- [What to do]: Gather every line below where "whether" appears.

- [Materials provided]:
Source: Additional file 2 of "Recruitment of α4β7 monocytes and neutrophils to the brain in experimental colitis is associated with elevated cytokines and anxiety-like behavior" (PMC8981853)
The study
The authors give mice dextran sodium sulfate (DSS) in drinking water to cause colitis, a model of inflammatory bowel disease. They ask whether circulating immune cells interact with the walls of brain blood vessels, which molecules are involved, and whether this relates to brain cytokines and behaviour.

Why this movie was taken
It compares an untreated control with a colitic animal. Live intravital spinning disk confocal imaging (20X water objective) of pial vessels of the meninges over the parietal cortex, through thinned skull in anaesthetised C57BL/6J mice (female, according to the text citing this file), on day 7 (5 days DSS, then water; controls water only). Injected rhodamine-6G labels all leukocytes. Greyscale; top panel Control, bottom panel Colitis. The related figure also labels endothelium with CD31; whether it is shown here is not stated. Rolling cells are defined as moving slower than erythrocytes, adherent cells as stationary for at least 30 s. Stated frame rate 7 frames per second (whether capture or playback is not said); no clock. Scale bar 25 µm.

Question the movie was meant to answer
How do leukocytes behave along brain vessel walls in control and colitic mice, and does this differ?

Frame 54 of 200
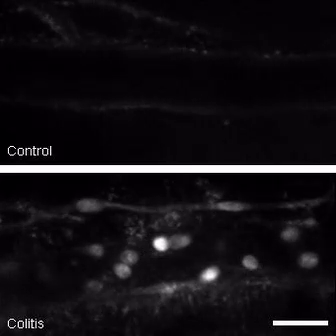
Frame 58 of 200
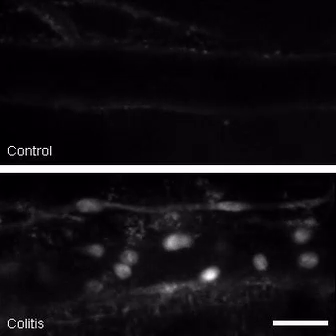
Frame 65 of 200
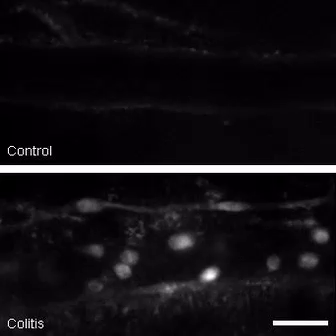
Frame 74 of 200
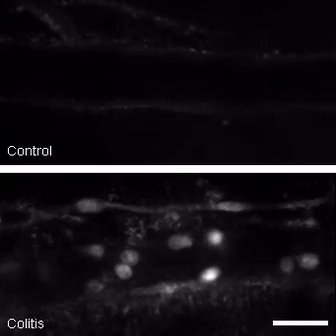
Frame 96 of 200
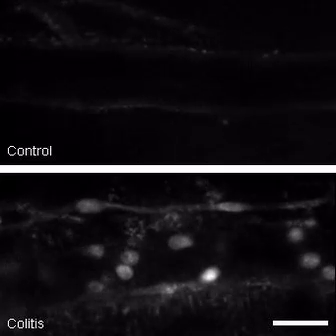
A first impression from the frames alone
Held leukocyte creeps and brightens long before it lets go. Seen: the cell stays nearly fixed to about frame 54, then appears to drift downstream and round its partner by roughly 2 µm up to about frame 121, moving faster by frame 131 and releasing by frames 137-143. It also looks brighter from about frame 58 than at the start. Inference: accelerating creep fits progressive loss of load-bearing bonds, and brightening may mean the cell is rounding up or lifting toward the focal plane. The notes mention only slight pivoting late on. If general, creep could predict which adherent cells will detach. The onset follows the passage of the bright roller over its partner (frames 39-44), but a causal link is speculation.

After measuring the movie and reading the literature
Held white blood cell creeps, then swings free
In a brain surface vessel of a colitic mouse, one seemingly stuck white blood cell slid about one micrometre downstream before swinging past its neighbour and rolling off, but it did not brighten beforehand, and a cell that stayed put slid even further.

The tests needed to show cause (integrin blockade or reporters, local flow, many tracked cells) could not be run, and the available test of creep as a predictor came out against it: 2 of 5 tracked cells that stayed also moved, one by 3.1 µm.

What is seen is modest. Leukocytes arrested on an inflamed wall can let go again. The lower cell of the touching pair sits within 0.1 µm of its place for frames 1-35, then moves downstream after drift correction to 0.64 µm at frame 80, 1.1 µm at 121 and 1.9 µm at 130. That is about half the first reader's distance at frame 121. Its partner also shifts, by about 0.5 µm by frame 130, so relative creep is nearer 0.7 µm at frame 120. The speed dips at frames 81-105 and rises at 106-131. Most of the displacement is abrupt: in frames 131-137 the cell swings about 47° around the partner, against about 17° during the creep (computed; images).

Brightening before release is absent. Core intensity stays at 118-121 up to frame 134 and rises 12% only as the cell leaves, while neighbours fade 7-14%. The impression is one of contrast, and gives no support for rounding up or lifting during the creep.

Comparison cells pull both ways. A slow shift preceded 3 of 3 tracked departures of cells held beside a neighbour: this one, the upper cell of the right-hand pair, and one in Additional file 3, which moved about 0.8 µm relative to neighbours with flat brightness. Only this one had a long still baseline. Three of five staying cells were nearly still; the right held cell and the partner were not. Held cells in Additional file 4 also shifted without release, though drift was not removed there.

The likeliest reading is flow drag on a weak hold that eventually fails. Bond loss is inferred, and crawling is not excluded. The bright roller's contact coincides with a 0.2 µm step, but an unrelated cell wobbled at the same time and release came some 90 frames later.

The source paper counts rolling and adherent cells; Fig. 2, the text passages and the supplement text do not describe this. The nearest opened paper shows that tether breakage makes rolling neutrophils jump and pivot in vitro. What remains new is a small in vivo description, found in none of my limited searches. Timing depends on 7 frames per second being the capture rate.

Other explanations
1. Drift: against, three cells stay within about 0.3 µm after correction. For, the partner moved about 0.5 µm by frame 130, so part may be shared local movement. About 5% as the whole explanation, more as a contributor.
2. No creep, single step at release: against, 1.1 µm by frame 121, or about 0.7 µm relative to partner. For, the large displacement is abrupt at frames 129-137. About 5%.
3. Active crawling or shape change: for, the speed is plausible for crawling leukocytes (established knowledge) and the right held cell creeps without leaving; against, motion is downstream with no visible leading edge. About 25%.
4. Push from the bright roller: for, a 0.2 µm step coincides with contact at frames 36-42; against, an unrelated bright cell shows a transient shift at the same time, glare can bias the fit, and release comes about 90 frames later. Cannot tell; about 10% as a contributor.
5. Rounding or lifting into focus during the creep: against, flat brightness; possible only at release. About 5%.
6. Reported brightening is contrast against fading neighbours (bleaching or focus): about 85%.

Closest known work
Nearest opened: PMC4928115 (passages). Neutrophils rolling on P-selectin in vitro; tethers bear load, each break gives a forward microjump, and cells pivot when load moves to an off-centre tether. Same: failing attachment moves and turns a cell in flow. Differs: subsecond, in vitro, rolling cells, no neighbour. What remains new is only the description of a seconds-long micrometre slip beside a neighbour in pial vessels, in three events.
PMC6699825 (passages opened): flow-driven arrest and proposed integrin deactivation; no pre-release creep in the passages read.
PMC2217554 (opened, search words gave no passages; abstract): Syk needed for sustained leukocyte adhesion.
Not opened, abstracts only: PMC3818079 (chemerin15 induces detachment); PMC7013535 (catch-bond detachment model). PMC2745096 was unavailable.

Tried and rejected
Two-Gaussian fitting failed when rollers passed. Several first track starts locked onto wrong objects and were corrected. The partner track was captured by a roller and redone. The lower-wall window contained the cell itself and was discarded. A left-hand cell held about 2 s that then rolled off brightened strongly (about 140 to 230 by frame 38), but while already moving several µm, so it is not pre-creep brightening. Brightness of the right-pair upper cell was not measured separately. Frame-difference peaks every 21 frames look like video key frames and are too brief to make the trend. The middle-ring track in Additional file 4 lost correlation. My earlier statements that the partner was still, and that the cell turned 95° around it, were wrong and are corrected here.

- [Solution to this exercise]:
The authors give mice dextran sodium sulfate (DSS) in drinking water to cause colitis, a model of inflammatory bowel disease. They ask whether circulating immune cells interact with the walls of brain blood vessels, which molecules are involved, and whether this relates to brain cytokines and behaviour.
It compares an untreated control with a colitic animal. Live intravital spinning disk confocal imaging (20X water objective) of pial vessels of the meninges over the parietal cortex, through thinned skull in anaesthetised C57BL/6J mice (female, according to the text citing this file), on day 7 (5 days DSS, then water; controls water only). Injected rhodamine-6G labels all leukocytes. Greyscale; top panel Control, bottom panel Colitis. The related figure also labels endothelium with CD31; whether it is shown here is not stated. Rolling cells are defined as moving slower than erythrocytes, adherent cells as stationary for at least 30 s. Stated frame rate 7 frames per second (whether capture or playback is not said); no clock. Scale bar 25 µm.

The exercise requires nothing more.